Which lines in the records below mention the word "Source"? Copy each one out.

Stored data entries
=== Begin Enclosure ===

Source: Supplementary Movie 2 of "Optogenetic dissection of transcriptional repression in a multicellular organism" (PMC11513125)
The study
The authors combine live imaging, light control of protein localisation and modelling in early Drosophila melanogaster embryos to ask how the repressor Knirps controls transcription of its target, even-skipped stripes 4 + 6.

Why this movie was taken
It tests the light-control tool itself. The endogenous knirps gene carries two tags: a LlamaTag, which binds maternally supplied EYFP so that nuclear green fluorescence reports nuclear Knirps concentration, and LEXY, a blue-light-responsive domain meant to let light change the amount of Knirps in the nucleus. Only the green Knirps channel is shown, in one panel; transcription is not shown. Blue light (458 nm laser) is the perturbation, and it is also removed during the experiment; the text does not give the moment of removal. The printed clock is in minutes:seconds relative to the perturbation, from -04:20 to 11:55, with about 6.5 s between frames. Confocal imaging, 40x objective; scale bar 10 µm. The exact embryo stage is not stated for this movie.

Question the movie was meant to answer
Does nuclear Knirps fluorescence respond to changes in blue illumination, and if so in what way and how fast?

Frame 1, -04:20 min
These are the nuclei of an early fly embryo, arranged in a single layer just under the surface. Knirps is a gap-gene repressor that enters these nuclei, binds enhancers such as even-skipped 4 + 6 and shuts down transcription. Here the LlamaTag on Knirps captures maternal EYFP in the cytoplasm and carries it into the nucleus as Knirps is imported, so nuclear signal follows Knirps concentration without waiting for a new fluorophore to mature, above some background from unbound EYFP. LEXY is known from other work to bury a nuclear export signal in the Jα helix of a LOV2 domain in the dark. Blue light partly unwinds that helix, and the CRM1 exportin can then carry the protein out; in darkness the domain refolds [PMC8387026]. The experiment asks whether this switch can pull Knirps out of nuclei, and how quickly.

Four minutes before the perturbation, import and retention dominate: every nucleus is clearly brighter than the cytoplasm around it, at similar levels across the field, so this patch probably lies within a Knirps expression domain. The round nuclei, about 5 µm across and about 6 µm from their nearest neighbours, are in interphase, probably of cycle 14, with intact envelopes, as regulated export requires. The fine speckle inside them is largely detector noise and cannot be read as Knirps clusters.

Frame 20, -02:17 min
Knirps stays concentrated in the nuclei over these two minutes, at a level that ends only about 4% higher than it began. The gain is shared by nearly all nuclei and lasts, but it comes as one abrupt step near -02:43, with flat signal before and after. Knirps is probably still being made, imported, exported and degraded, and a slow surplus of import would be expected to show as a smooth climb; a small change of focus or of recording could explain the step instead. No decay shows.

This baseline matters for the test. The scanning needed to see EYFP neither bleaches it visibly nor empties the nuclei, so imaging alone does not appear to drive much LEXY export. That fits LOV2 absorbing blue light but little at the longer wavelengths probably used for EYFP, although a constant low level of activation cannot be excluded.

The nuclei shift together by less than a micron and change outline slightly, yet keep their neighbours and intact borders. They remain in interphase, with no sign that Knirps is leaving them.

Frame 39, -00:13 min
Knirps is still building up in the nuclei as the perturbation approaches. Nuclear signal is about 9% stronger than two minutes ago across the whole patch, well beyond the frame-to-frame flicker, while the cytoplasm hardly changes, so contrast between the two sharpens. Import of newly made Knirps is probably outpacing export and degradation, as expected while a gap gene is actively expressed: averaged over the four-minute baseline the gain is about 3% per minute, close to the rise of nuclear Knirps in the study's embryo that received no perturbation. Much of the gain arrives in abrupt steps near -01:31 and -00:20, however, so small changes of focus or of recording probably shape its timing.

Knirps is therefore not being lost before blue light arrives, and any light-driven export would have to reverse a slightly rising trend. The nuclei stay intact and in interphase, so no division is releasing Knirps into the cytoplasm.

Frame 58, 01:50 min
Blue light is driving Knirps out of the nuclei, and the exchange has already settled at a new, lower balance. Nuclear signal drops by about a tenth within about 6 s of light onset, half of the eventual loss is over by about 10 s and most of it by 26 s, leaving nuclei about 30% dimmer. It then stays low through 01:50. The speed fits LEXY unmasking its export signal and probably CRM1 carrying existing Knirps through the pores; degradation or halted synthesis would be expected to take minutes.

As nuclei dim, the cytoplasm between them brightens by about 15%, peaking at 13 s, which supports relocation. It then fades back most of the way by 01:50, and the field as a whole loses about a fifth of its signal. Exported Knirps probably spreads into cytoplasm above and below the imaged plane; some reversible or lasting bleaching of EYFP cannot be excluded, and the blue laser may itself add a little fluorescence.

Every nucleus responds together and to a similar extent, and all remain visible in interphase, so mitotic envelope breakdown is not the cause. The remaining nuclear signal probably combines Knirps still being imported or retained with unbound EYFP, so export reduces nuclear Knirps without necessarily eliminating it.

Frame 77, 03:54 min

=== End Enclosure ===
=== Begin Enclosure ===

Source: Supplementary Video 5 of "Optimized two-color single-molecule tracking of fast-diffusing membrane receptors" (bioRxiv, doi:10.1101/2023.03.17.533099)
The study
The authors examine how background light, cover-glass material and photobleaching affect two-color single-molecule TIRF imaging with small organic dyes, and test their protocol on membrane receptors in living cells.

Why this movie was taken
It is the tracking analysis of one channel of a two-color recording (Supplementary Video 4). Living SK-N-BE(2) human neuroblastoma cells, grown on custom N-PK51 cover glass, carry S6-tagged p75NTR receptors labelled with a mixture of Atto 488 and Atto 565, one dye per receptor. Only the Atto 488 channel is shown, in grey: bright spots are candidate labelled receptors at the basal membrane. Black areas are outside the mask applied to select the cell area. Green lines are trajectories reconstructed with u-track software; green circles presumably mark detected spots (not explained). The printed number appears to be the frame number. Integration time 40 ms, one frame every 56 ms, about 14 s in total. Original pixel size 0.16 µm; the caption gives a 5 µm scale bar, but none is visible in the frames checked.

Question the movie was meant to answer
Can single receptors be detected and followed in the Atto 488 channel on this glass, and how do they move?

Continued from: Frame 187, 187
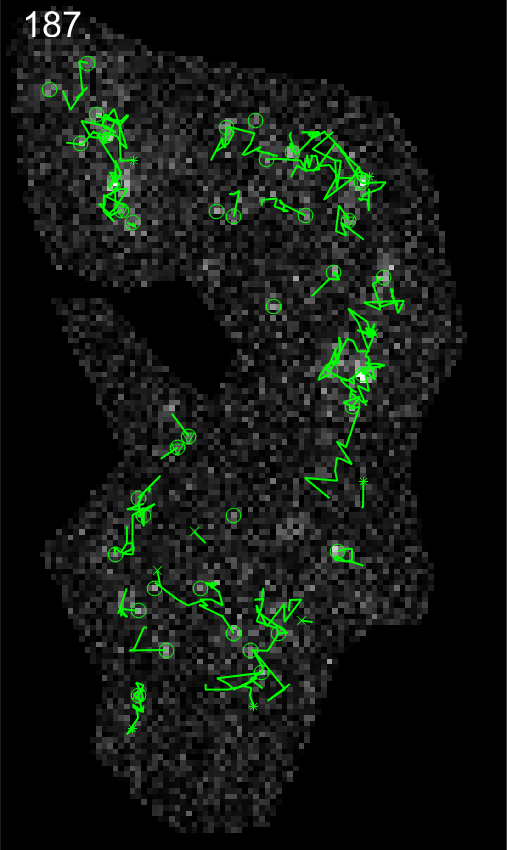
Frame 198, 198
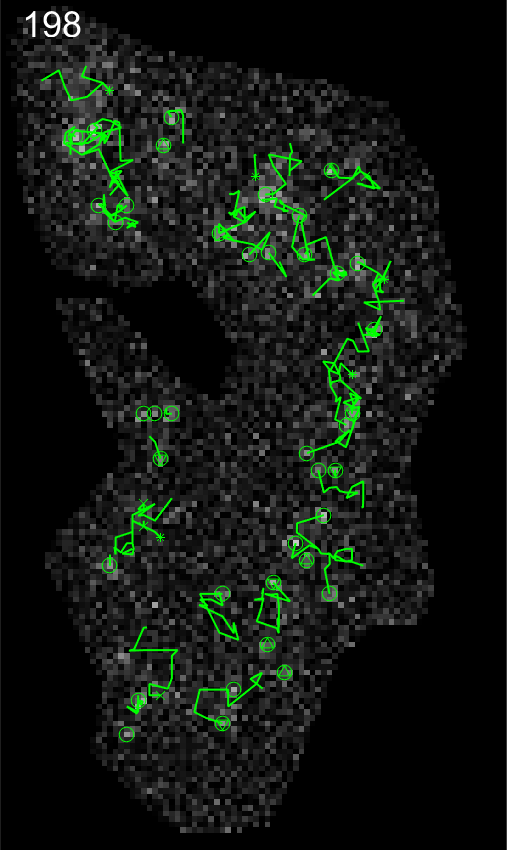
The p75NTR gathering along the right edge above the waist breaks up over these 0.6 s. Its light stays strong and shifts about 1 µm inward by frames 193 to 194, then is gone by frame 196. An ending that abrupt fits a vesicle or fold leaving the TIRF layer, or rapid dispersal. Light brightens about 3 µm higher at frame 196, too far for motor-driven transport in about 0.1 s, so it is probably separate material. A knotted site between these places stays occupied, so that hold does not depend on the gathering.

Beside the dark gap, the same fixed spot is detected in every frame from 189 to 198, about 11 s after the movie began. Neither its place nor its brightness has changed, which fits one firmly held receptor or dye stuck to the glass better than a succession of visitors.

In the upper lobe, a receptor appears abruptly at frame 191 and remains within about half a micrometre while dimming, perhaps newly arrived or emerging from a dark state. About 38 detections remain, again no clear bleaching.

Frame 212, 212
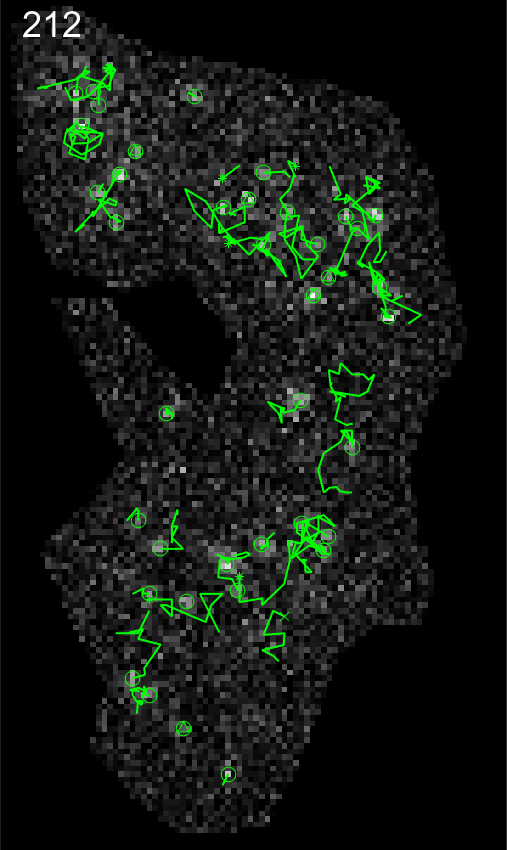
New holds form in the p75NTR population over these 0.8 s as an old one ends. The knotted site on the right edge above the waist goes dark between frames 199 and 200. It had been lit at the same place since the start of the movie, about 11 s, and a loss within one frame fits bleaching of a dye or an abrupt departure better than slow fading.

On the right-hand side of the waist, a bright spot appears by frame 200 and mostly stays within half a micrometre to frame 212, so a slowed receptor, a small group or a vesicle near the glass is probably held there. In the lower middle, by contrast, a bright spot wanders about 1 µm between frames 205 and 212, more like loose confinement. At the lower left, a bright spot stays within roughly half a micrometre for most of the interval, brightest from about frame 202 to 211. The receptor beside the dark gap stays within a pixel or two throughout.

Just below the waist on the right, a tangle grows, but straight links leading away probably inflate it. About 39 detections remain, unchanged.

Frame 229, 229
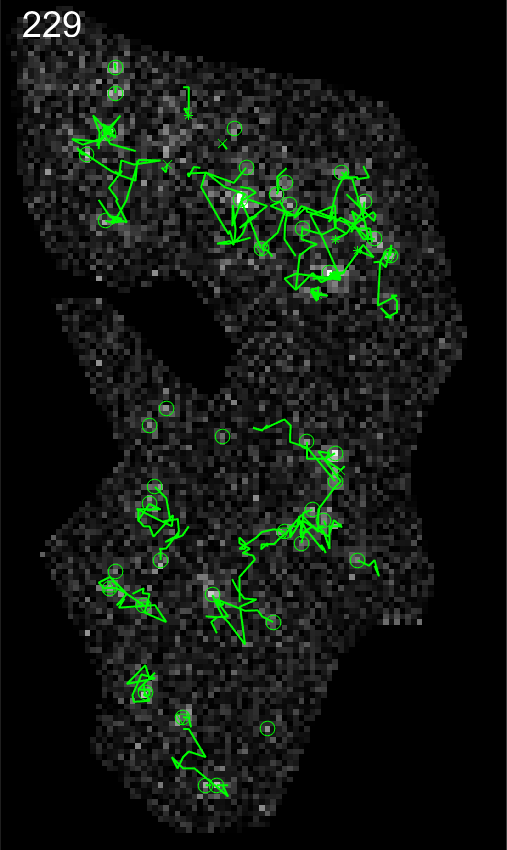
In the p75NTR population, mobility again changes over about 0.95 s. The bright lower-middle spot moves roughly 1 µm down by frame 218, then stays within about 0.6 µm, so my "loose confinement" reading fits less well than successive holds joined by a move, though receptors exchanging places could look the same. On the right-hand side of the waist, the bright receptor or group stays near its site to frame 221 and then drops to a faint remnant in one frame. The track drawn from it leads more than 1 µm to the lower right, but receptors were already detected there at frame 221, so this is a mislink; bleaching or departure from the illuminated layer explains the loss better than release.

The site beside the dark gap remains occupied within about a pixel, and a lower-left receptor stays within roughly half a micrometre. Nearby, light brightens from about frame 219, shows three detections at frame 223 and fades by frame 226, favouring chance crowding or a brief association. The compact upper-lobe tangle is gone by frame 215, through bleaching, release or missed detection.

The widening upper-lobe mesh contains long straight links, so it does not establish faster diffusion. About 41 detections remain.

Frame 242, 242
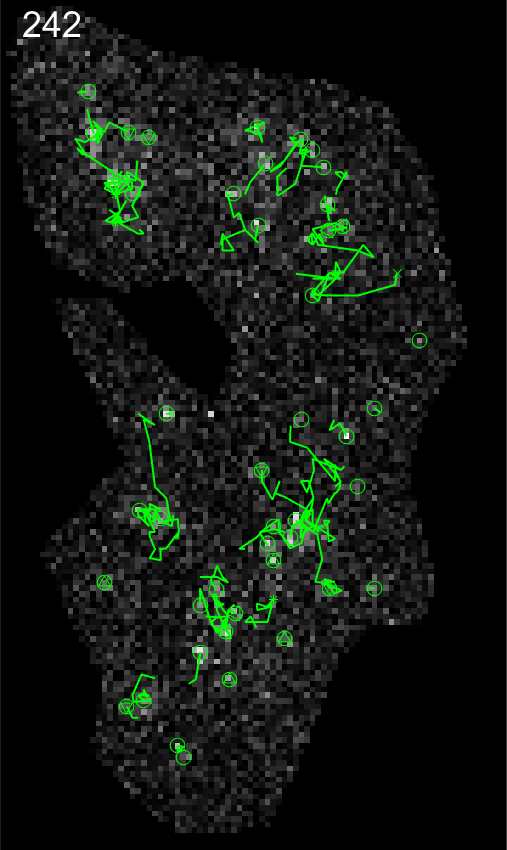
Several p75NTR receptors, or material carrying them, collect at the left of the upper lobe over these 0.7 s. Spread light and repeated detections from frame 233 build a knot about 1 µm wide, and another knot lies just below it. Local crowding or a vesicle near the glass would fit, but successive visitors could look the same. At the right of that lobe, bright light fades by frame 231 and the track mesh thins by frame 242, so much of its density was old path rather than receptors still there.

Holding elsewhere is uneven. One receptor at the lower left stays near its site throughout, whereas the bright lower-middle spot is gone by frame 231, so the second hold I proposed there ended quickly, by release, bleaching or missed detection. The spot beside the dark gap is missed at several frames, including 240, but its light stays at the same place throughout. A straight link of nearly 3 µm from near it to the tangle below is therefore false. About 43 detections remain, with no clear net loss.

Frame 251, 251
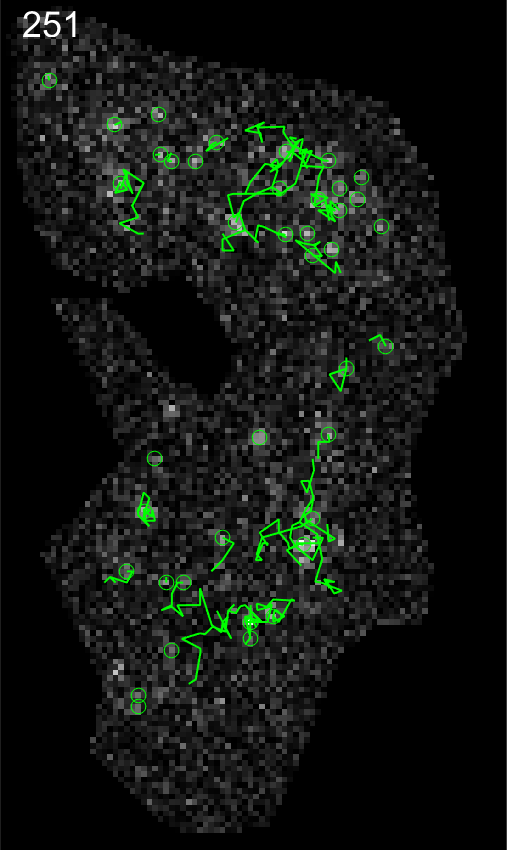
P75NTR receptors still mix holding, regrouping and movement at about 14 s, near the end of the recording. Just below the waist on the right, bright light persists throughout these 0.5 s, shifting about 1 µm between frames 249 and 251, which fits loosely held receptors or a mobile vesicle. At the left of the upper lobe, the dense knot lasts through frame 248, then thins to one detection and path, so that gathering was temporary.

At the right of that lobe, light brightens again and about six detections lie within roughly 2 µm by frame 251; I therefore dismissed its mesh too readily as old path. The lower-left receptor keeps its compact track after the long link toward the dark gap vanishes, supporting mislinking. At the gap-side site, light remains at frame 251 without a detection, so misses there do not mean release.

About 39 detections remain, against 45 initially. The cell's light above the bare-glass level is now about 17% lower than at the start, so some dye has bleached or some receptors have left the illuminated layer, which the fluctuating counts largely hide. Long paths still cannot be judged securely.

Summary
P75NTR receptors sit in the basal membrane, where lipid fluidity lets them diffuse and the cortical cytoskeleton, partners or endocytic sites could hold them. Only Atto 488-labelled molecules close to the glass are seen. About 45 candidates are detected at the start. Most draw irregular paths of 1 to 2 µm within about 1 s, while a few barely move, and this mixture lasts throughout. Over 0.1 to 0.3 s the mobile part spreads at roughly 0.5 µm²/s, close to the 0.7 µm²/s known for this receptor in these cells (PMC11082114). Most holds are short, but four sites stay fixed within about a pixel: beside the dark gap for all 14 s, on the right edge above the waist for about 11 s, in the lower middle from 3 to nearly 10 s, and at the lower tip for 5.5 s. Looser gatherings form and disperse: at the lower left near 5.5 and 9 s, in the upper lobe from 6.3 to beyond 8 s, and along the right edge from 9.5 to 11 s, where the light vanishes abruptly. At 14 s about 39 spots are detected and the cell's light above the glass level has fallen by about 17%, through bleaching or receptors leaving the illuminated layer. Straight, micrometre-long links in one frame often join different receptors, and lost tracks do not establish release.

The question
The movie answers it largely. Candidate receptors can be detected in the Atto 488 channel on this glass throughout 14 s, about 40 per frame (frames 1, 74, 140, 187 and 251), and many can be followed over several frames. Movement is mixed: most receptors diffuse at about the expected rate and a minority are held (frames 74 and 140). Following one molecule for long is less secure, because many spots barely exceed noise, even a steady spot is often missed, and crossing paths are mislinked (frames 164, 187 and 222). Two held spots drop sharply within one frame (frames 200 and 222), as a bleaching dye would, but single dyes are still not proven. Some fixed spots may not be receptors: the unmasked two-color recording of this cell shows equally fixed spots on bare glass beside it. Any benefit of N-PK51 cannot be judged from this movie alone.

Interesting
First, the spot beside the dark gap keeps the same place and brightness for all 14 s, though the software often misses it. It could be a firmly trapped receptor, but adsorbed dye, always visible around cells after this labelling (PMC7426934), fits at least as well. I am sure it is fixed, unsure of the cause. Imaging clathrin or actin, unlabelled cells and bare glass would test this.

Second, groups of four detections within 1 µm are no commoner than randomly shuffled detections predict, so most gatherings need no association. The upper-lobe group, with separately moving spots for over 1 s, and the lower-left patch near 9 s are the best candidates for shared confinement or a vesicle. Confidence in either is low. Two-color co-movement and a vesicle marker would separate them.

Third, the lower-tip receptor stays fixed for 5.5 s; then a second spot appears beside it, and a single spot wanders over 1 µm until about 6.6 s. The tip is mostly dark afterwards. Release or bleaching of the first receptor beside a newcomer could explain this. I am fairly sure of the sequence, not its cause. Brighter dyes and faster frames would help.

=== End Enclosure ===

» COMPLETED TASK:
Source: Supplementary Movie 2 of "Optogenetic dissection of transcriptional repression in a multicellular organism" (PMC11513125)
Source: Supplementary Video 5 of "Optimized two-color single-molecule tracking of fast-diffusing membrane receptors" (bioRxiv, doi:10.1101/2023.03.17.533099)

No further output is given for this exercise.